Print exactly the lines below between the line holding "Frame 77, 56.0 s" and the line holding "Frame 207, 69.8 s", inclusive, and nothing more.

Excerpts from a dataset —
::::

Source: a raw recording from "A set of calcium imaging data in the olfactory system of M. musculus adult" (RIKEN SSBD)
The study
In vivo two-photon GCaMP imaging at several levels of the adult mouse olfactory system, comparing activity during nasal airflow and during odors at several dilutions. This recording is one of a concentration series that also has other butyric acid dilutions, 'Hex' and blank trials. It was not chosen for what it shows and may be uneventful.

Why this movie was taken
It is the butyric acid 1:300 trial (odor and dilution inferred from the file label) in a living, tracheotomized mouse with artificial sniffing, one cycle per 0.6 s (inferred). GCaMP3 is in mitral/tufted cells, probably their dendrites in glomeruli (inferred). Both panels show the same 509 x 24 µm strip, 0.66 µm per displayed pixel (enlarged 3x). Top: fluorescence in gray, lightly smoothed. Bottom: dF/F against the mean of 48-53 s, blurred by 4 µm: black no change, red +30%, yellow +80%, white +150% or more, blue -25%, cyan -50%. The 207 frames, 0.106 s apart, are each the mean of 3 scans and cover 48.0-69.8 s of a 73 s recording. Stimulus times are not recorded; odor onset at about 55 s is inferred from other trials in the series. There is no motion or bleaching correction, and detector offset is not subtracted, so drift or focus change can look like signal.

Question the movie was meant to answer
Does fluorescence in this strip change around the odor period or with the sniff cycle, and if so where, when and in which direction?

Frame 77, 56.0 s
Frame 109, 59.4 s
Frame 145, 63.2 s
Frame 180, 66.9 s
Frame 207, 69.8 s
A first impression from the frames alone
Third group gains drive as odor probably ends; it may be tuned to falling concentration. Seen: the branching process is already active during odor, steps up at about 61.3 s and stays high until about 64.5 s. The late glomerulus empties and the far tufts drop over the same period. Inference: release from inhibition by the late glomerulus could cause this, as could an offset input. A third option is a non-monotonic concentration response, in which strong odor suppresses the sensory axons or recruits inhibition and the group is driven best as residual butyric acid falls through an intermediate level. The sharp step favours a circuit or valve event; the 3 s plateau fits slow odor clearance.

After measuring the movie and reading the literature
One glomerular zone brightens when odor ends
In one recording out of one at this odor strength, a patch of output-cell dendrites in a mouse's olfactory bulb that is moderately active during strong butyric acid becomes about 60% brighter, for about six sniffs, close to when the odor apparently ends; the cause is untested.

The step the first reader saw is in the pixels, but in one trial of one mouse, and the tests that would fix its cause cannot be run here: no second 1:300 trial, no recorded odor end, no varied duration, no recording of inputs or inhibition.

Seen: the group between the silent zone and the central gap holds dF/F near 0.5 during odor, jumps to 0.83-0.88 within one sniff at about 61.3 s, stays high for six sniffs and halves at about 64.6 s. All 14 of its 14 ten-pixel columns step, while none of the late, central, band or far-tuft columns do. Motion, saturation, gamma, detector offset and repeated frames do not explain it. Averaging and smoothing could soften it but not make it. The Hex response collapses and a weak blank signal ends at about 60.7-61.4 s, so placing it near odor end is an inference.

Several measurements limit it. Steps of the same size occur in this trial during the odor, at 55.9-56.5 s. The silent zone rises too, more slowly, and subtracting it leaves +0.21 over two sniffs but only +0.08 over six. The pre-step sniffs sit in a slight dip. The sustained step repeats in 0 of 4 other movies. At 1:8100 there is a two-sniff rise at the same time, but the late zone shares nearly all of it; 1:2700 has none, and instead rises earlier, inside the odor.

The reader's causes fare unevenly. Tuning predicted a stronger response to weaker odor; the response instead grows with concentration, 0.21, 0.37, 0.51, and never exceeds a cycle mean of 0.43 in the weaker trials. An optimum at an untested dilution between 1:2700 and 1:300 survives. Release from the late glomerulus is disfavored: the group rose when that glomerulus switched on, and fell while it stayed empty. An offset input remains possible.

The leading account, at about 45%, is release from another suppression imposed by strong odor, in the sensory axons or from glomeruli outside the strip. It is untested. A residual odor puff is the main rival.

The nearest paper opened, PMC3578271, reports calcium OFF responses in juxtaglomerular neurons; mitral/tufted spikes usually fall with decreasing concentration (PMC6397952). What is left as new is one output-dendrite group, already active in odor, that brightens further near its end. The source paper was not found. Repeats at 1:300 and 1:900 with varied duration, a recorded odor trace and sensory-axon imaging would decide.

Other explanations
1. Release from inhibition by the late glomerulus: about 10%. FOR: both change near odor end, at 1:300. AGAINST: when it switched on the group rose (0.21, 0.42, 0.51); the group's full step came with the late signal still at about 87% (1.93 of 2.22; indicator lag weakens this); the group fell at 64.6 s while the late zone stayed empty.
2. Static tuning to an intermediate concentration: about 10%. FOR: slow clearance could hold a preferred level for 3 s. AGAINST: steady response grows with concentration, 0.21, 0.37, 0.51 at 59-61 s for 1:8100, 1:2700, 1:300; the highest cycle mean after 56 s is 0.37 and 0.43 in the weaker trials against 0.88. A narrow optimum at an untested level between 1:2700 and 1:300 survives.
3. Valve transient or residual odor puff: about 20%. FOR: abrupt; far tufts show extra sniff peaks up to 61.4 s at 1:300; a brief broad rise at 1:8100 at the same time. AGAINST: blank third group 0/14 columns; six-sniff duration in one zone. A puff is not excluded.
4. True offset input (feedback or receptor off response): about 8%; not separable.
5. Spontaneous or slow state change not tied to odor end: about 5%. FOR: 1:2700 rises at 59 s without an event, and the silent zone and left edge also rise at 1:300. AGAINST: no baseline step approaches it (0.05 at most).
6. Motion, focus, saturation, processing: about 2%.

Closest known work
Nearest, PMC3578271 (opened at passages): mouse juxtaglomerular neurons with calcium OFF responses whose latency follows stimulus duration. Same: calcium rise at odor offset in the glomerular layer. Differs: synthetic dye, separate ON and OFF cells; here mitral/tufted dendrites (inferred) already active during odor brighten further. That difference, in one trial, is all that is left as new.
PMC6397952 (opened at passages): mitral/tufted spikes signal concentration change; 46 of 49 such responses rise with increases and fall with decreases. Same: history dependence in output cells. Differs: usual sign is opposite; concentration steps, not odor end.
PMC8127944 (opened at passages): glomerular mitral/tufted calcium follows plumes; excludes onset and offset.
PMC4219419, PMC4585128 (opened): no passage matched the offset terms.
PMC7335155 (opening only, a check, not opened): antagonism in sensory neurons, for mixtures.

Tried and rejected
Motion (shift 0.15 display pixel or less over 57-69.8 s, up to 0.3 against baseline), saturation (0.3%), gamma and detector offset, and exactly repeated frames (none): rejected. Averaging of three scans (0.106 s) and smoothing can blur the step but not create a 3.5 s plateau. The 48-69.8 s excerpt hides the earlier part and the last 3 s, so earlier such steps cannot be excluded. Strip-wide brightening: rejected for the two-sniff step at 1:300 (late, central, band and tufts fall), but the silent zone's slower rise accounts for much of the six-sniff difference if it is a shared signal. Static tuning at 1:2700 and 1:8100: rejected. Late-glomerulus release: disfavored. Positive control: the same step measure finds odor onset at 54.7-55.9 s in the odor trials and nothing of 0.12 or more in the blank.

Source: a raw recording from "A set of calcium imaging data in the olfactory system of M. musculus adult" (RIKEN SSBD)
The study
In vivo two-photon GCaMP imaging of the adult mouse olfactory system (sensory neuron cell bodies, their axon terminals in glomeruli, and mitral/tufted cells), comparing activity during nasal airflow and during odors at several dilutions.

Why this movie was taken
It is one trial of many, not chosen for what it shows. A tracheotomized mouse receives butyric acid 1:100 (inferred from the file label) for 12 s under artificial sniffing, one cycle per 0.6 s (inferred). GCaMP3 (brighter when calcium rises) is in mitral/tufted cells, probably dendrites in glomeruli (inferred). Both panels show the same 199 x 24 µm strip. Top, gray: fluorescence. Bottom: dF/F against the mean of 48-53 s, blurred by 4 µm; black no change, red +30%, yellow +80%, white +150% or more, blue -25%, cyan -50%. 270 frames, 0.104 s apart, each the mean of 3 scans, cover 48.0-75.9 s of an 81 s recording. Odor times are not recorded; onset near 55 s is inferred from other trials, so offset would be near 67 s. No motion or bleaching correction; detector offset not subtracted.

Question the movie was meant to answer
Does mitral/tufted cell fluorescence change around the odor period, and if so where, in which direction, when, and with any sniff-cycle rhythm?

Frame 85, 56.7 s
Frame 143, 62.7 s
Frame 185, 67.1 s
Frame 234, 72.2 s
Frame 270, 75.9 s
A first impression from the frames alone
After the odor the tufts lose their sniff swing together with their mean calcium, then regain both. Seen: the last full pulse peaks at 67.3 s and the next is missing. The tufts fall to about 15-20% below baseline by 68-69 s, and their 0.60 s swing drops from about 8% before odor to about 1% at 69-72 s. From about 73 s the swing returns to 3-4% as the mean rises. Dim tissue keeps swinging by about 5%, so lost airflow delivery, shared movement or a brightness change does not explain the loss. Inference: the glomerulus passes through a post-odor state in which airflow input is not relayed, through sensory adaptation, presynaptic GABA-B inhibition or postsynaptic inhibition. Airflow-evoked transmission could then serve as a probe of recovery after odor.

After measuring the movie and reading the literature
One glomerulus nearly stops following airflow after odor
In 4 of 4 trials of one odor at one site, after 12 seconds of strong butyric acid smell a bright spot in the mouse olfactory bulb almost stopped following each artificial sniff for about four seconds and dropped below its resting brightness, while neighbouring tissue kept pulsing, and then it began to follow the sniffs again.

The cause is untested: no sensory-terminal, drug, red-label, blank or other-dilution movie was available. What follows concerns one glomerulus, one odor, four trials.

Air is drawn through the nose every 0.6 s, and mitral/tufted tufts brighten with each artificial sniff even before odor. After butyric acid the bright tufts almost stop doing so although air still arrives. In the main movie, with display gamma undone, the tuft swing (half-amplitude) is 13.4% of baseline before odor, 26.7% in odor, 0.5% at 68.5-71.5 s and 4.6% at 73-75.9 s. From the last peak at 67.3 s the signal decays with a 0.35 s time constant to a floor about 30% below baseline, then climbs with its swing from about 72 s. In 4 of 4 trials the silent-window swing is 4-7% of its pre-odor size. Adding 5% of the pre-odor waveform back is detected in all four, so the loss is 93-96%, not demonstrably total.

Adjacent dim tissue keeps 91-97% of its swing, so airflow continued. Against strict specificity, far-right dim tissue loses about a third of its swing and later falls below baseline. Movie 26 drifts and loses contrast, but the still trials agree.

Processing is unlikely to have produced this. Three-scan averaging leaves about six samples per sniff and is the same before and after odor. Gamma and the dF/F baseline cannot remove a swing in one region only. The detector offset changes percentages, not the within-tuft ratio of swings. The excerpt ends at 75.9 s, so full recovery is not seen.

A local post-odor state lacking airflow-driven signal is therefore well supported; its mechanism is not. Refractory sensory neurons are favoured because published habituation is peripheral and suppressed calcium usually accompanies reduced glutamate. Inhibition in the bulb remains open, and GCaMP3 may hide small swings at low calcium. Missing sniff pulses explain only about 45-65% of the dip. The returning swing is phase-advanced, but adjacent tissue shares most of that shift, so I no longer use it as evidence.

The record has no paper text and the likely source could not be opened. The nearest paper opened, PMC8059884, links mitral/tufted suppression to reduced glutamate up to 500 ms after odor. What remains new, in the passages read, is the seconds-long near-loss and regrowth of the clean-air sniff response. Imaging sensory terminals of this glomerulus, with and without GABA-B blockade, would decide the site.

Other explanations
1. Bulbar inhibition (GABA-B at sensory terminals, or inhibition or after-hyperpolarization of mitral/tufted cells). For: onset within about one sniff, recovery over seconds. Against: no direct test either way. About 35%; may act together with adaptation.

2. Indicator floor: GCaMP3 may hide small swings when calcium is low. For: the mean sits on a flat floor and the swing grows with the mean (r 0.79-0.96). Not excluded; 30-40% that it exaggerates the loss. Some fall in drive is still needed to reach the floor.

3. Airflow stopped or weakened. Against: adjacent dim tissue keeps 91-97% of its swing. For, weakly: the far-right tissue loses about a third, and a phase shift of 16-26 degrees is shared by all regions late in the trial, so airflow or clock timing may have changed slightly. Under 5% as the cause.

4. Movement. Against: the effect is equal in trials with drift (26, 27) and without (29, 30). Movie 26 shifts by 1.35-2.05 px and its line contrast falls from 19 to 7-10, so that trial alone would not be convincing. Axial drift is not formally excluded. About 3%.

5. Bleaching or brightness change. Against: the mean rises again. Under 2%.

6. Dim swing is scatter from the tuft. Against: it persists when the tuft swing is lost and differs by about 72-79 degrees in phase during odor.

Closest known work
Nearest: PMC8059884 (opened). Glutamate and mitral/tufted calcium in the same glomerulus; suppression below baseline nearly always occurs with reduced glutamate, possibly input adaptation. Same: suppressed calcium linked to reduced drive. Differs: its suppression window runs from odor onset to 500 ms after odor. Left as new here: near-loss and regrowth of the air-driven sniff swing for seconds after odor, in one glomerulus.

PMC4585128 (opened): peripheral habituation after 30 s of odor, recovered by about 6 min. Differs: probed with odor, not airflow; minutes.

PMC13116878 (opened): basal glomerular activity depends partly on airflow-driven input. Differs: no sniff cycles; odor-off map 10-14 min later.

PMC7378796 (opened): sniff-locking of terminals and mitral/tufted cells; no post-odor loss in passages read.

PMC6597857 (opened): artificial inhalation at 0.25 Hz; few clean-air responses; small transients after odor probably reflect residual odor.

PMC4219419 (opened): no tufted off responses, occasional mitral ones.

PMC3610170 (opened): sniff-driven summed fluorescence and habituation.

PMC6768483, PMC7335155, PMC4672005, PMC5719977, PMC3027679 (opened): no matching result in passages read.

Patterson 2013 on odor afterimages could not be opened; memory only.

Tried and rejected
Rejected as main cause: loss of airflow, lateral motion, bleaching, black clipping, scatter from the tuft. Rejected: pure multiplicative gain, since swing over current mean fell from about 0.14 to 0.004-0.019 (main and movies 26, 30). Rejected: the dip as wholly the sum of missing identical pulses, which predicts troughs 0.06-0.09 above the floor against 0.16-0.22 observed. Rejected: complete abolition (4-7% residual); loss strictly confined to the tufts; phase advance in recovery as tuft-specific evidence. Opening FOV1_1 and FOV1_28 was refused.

::::

RESULT FOR THIS EXERCISE —
Frame 77, 56.0 s
Frame 109, 59.4 s
Frame 145, 63.2 s
Frame 180, 66.9 s
Frame 207, 69.8 s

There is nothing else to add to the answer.